I met a doctor today. And today wasn't my appointment date. I went to hospital because I was desperate and anxious. I wasn't actually convinced that what I did was right but I had nowhere to head to. I went there with a giant luggage full of worries, fear, panic, guilt, sadness, frustration, anger, and other more items. It was super heavy until little drops of tears fell from my eyes a few times while I was waiting my turn anxiously.
In logic, I had been triggered with the issue of my study deferment. My application was still hanging and following things became complicated for me. Triggered, I already had three cries on this november. And the latest chat I had with my Academic Advisor today, she suggested me to register an elective subject for this semester. She didn't say this, but yeah, instead of keep lingering of this study deferment issue. The idea sounds good. I'm still considering it.
After long time, I cried in front a doctor. I let my guard down but of course, not everything could escape from this broken soul of mine. Some were left unsaid and some others were confessed in very messy words. I had been keeping the stacks higher and higher. Now, everything fall on me and i fall on the ground, flat. Things feel wrong again. Very wrong.
Triggered, of course it was followed with something less relevant. I miss my best friend so bad. The cliche said it, masa susah baru nak cari member. Well, it was true. With her, I had been dependent. Most of my emotional and mental parts always felt supported when she was with me. Now, she is married and stays further than our usual 10min joruney between two houses. I sent her an emotional whatsapp last night while crying and it is still not replied. I don't really expect for a reply. I only need a sign she is there. Blue tick.

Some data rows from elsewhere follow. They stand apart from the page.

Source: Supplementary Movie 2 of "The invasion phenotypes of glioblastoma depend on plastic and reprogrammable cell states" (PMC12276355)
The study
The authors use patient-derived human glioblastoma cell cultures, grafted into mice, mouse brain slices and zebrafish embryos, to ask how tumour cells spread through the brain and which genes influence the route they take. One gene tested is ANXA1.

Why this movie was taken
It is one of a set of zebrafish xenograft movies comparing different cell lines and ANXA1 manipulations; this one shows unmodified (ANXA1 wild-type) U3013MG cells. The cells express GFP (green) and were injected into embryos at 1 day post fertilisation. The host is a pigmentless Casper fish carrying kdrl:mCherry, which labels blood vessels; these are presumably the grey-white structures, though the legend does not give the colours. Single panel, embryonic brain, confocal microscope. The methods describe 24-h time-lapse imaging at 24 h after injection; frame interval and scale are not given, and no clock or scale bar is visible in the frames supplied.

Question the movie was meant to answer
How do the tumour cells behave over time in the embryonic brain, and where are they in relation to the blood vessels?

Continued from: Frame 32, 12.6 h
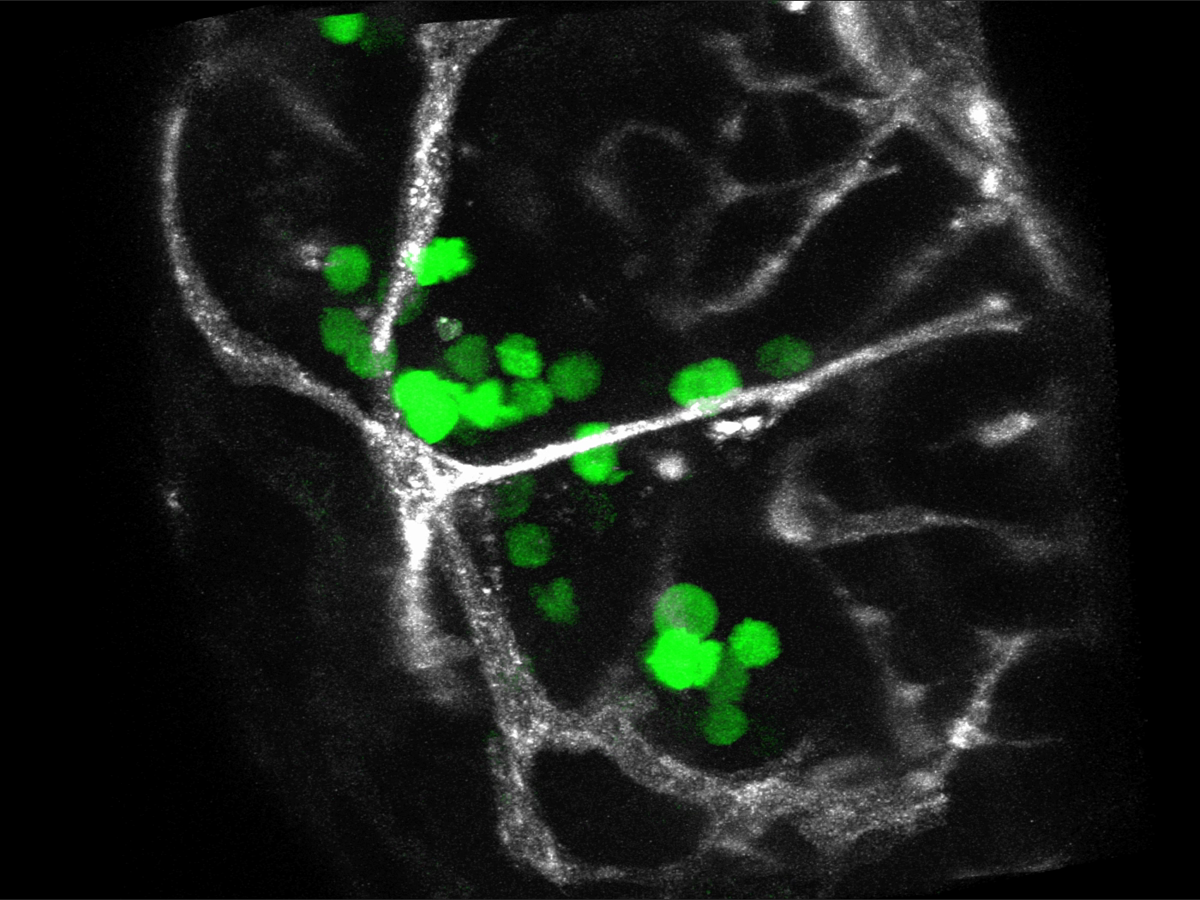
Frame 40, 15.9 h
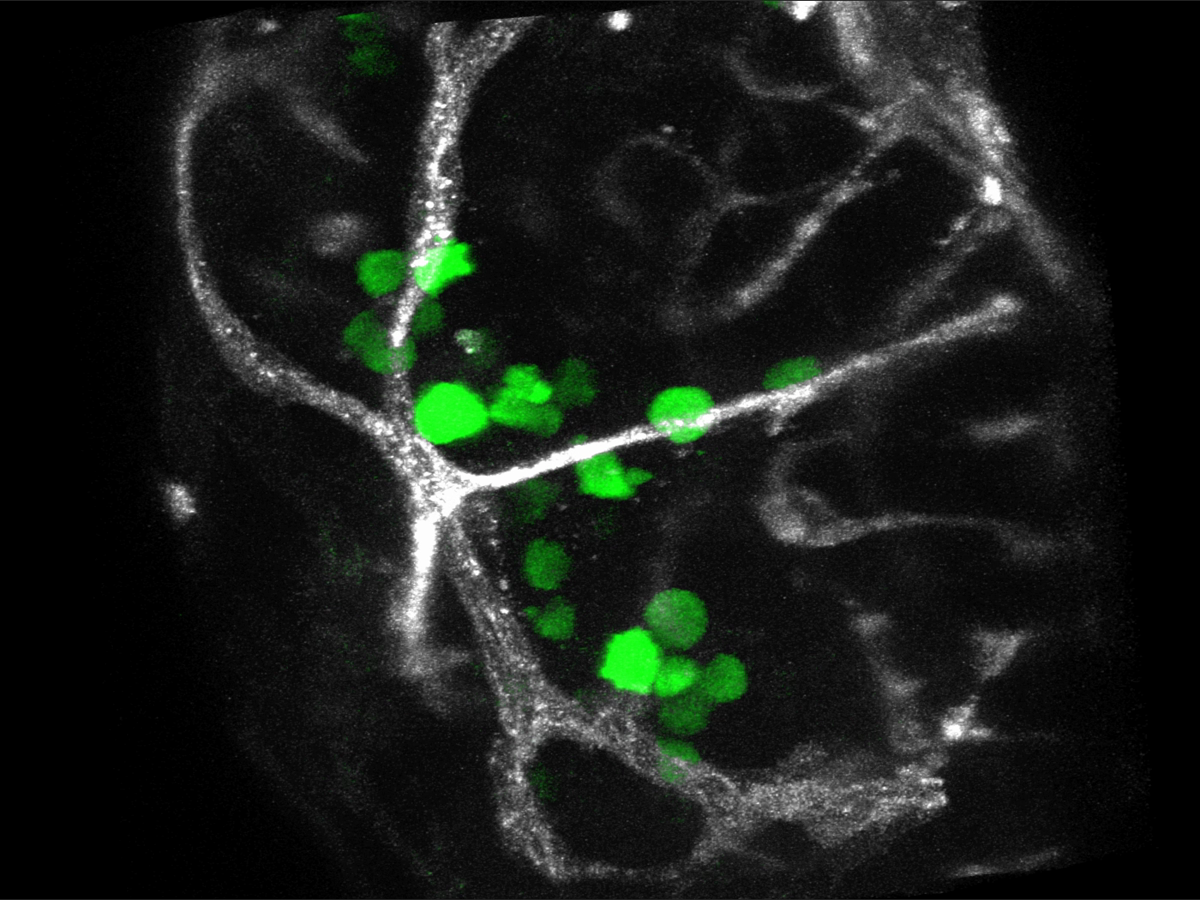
The tumour cells become more mobile, some toward vessels and some away, so there is still no common vessel-directed route. The cell on the straight vessel lengthens its lobe into the tissue and, by 15.5 h, its body follows, leaving the vessel line. This protrusion seems to find enough anchorage to pull the body, unlike earlier probing. The flattened cell slips about a third of its diameter toward the junction, rounds up and overlaps the vessel, which argues against a firm spread contact.

The packed group rearranges: its brightest cell slides round its large, dim neighbour to the side facing the main vessel, leaving a smaller bright cell clearly separate, while its lowest cell comes to overlap the lower vessel from about 14.2 h. Crawling or fluid flow could do this. Near the junction, the bridge between the large bright cell and its neighbours narrows to a thread by 15.9 h. The dim cell beside the granular body loses more than half its GFP signal while the pair below the junction stays steady, so it is fading or sinking out of depth.

The phagocyte runs outward along the straight vessel by 13.0 h, covering over three cell diameters in 0.4 h, doubles back, runs out again and is lost from view after 13.8 h.

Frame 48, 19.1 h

About applying study deferment, a document that I submitted didn't satisfy their demand. This also got me emotional. Paper. Paper. Paper. This unseen illness is demanded to be seen. This indescribable mixed feeling is demanded to be explain. This person who often can't trust herself is demanded to convince. These tasks, even if it wasn't demanded by an organization, it had been more difficult for me to finish. This one month and plus, things had been different than other previous few months. I'm doomed again.
My academic advisor contact my mother personally last night. I don't care if they had some adult talks but I'm very sure she did talk about the matter I'm facing. I may sound rude; pointless! My parents know very less about me. My illness, my med, my feeling, my digestion, my appetite, my sleep, my friends, and more. And I don't really care to let them know.

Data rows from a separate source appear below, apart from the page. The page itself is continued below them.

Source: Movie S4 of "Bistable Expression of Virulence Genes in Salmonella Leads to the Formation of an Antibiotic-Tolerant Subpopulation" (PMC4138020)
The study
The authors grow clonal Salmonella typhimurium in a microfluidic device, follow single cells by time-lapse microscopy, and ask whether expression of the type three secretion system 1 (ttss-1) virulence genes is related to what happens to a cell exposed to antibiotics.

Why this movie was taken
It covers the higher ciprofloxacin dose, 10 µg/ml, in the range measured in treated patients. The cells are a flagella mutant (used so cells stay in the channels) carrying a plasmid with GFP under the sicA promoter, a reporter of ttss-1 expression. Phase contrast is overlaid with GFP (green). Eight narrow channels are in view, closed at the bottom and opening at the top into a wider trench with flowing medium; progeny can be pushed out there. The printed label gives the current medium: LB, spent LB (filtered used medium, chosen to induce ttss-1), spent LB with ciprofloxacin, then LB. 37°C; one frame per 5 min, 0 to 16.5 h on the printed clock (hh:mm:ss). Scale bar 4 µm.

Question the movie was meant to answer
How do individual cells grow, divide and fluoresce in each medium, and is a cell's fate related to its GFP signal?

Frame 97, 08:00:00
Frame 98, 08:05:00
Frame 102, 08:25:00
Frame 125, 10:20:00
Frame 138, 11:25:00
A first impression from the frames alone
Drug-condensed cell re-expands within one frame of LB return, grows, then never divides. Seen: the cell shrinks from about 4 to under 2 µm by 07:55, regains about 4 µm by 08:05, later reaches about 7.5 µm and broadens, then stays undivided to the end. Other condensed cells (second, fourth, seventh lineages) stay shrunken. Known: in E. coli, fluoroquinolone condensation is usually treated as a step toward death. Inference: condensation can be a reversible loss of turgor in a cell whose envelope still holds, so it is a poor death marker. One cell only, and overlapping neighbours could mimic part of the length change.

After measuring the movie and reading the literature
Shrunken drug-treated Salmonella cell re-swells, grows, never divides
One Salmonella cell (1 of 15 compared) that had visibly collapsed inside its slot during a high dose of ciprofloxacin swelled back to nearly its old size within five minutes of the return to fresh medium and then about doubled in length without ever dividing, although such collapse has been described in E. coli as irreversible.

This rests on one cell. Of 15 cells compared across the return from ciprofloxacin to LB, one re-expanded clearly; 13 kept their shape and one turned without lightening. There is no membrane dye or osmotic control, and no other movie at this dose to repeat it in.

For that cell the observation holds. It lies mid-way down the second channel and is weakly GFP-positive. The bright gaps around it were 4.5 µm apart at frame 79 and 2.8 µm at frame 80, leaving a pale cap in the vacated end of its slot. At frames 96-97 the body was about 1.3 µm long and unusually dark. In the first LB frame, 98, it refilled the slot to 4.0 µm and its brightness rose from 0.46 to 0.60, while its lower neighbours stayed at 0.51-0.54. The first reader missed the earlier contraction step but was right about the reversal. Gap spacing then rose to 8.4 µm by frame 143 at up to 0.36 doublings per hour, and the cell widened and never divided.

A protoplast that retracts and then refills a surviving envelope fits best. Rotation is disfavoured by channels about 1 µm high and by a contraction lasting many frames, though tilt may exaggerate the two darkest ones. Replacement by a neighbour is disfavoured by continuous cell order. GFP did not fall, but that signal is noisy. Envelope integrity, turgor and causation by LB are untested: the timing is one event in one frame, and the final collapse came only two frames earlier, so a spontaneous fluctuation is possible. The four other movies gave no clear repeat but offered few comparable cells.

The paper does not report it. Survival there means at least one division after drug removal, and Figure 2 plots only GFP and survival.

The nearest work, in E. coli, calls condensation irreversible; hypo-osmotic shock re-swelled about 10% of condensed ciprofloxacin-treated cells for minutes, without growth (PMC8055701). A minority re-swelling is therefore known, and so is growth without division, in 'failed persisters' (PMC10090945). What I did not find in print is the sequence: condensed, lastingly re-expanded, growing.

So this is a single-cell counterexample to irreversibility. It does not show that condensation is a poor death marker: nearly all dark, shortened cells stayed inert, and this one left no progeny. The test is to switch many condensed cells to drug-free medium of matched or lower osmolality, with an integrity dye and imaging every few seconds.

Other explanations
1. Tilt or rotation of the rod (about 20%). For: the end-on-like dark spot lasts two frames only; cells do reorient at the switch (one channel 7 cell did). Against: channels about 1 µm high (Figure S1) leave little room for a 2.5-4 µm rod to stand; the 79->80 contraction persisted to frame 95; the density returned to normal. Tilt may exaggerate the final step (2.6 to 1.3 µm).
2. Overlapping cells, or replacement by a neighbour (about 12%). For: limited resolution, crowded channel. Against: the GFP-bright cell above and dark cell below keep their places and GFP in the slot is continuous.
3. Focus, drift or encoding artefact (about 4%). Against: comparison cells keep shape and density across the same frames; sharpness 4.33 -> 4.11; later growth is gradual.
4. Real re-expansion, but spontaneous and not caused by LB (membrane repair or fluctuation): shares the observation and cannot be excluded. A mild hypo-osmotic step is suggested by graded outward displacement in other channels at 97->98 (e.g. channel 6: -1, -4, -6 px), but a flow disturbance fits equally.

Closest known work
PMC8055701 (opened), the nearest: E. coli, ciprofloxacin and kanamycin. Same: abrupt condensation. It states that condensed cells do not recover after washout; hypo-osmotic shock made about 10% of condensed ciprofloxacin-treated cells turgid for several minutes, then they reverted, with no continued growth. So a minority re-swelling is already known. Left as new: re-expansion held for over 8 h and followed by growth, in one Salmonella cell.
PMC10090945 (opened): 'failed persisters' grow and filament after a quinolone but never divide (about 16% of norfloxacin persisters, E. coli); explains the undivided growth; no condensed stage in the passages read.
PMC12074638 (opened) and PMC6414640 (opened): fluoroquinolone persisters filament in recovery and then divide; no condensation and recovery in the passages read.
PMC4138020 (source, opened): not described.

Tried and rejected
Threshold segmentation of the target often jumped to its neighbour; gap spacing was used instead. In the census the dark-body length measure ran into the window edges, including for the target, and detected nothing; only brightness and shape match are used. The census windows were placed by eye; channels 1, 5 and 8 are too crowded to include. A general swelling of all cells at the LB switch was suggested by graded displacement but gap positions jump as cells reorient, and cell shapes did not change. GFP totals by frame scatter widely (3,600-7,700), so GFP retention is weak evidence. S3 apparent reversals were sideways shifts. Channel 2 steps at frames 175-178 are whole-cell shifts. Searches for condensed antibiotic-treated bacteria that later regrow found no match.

I'm enough playing brave and daring to open up myself with them. I'm enough with situation when I opened myself, they shut me behind door of so called Islam, labeled Victim of Jin Massacre. They never actually listened properly. Or more like they can't and don't know how to. So I prefer to not force this matter further. I prefer to hurt myself less and stop forcing them to adapt with my insanity.

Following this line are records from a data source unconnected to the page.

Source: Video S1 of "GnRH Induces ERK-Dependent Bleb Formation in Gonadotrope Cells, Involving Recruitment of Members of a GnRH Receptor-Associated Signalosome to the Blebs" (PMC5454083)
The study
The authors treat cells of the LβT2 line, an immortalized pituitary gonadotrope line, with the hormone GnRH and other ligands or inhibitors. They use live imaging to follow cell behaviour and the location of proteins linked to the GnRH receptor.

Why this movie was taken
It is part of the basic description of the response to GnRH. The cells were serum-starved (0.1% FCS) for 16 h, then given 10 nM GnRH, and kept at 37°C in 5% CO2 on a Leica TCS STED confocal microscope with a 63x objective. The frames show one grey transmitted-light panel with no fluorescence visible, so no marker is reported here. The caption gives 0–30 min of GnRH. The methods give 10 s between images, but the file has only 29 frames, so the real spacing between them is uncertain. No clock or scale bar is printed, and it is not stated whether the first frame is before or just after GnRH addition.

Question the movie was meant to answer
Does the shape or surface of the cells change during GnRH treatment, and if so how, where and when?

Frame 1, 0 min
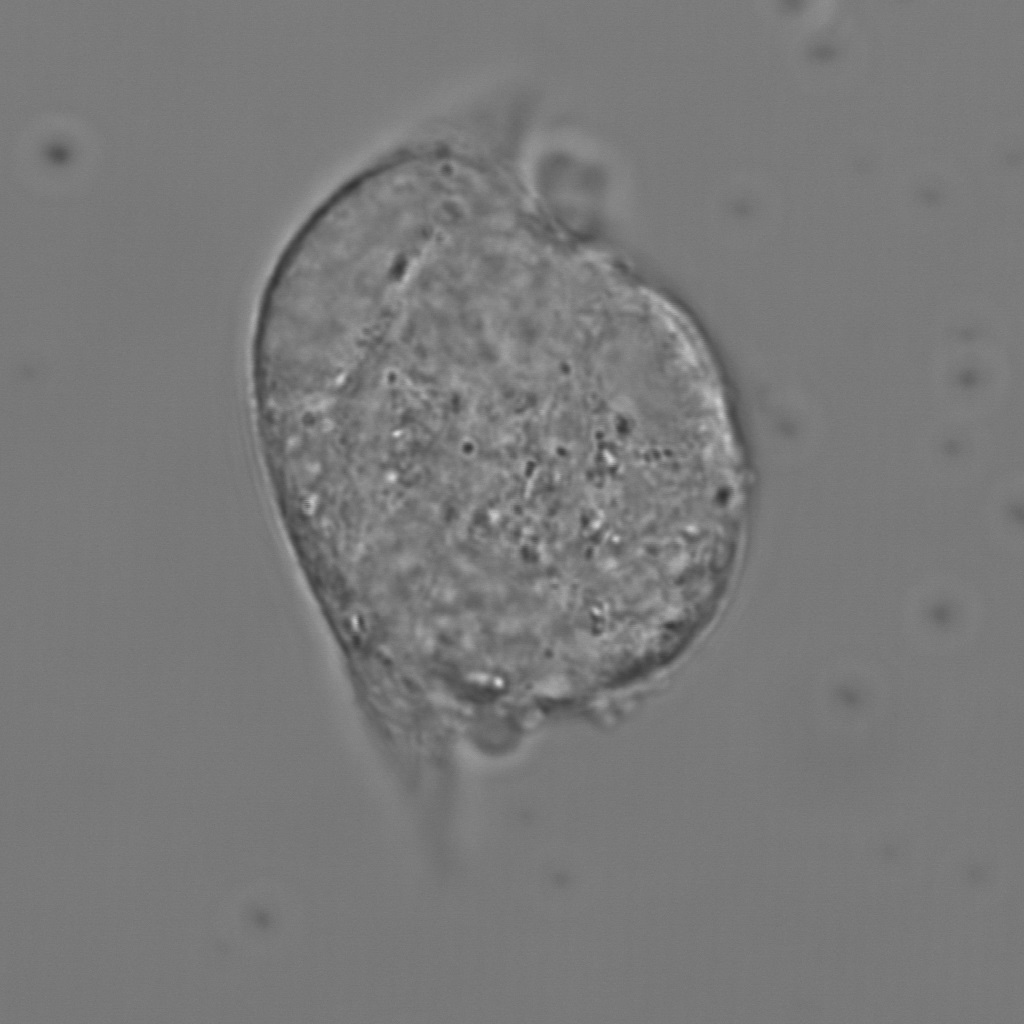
LβT2 gonadotropes make luteinizing hormone and store it in secretory granules, and they respond to hypothalamic GnRH. From other work, the GnRH receptor couples mainly through Gq to phospholipase C, which raises calcium, activates PKC and MAP kinases and drives exocytosis. These signals can also reach Src, Rho-family GTPases and the actomyosin cortex, the contractile layer that holds the plasma membrane in shape. The experiment asks whether 10 nM GnRH remodels that surface. Starvation should have lowered background growth-factor signalling, so a change would be easier to attribute to the hormone, although no untreated control is shown here.

The gonadotropes form a compact group, probably two or more cells, since an oblique granular seam inside looks like a cell–cell border. Their free edges are mostly smooth and convex, consistent with a cortex under even tension and firmly attached to the membrane. Thin, tapered sheets at two opposite ends probably anchor the group to the substrate. Small refractile granules crowd the cytoplasm, but without a marker, secretory granules cannot be told from lysosomes or lipid droplets. The surface is not entirely quiet: one rounded protrusion sits beside the upper sheet and a smaller one at the lower margin. These could be existing blebs or attached debris, and serve as the baseline.

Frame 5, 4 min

Of all above, it becomes clear that I already lost my strongest backbone, my best friend. I'm breaking this demand of "Family support does matter" and remains expecting nothing more. Highlighted, my parents are not all bad. But regarding this matter, I prefer to do it alone. Even though I don't want to do it alone. I have my breaking point again. And this time, I have no faith as much as I did previously but still trying to keep my faith on Him. His time never wrong. Never.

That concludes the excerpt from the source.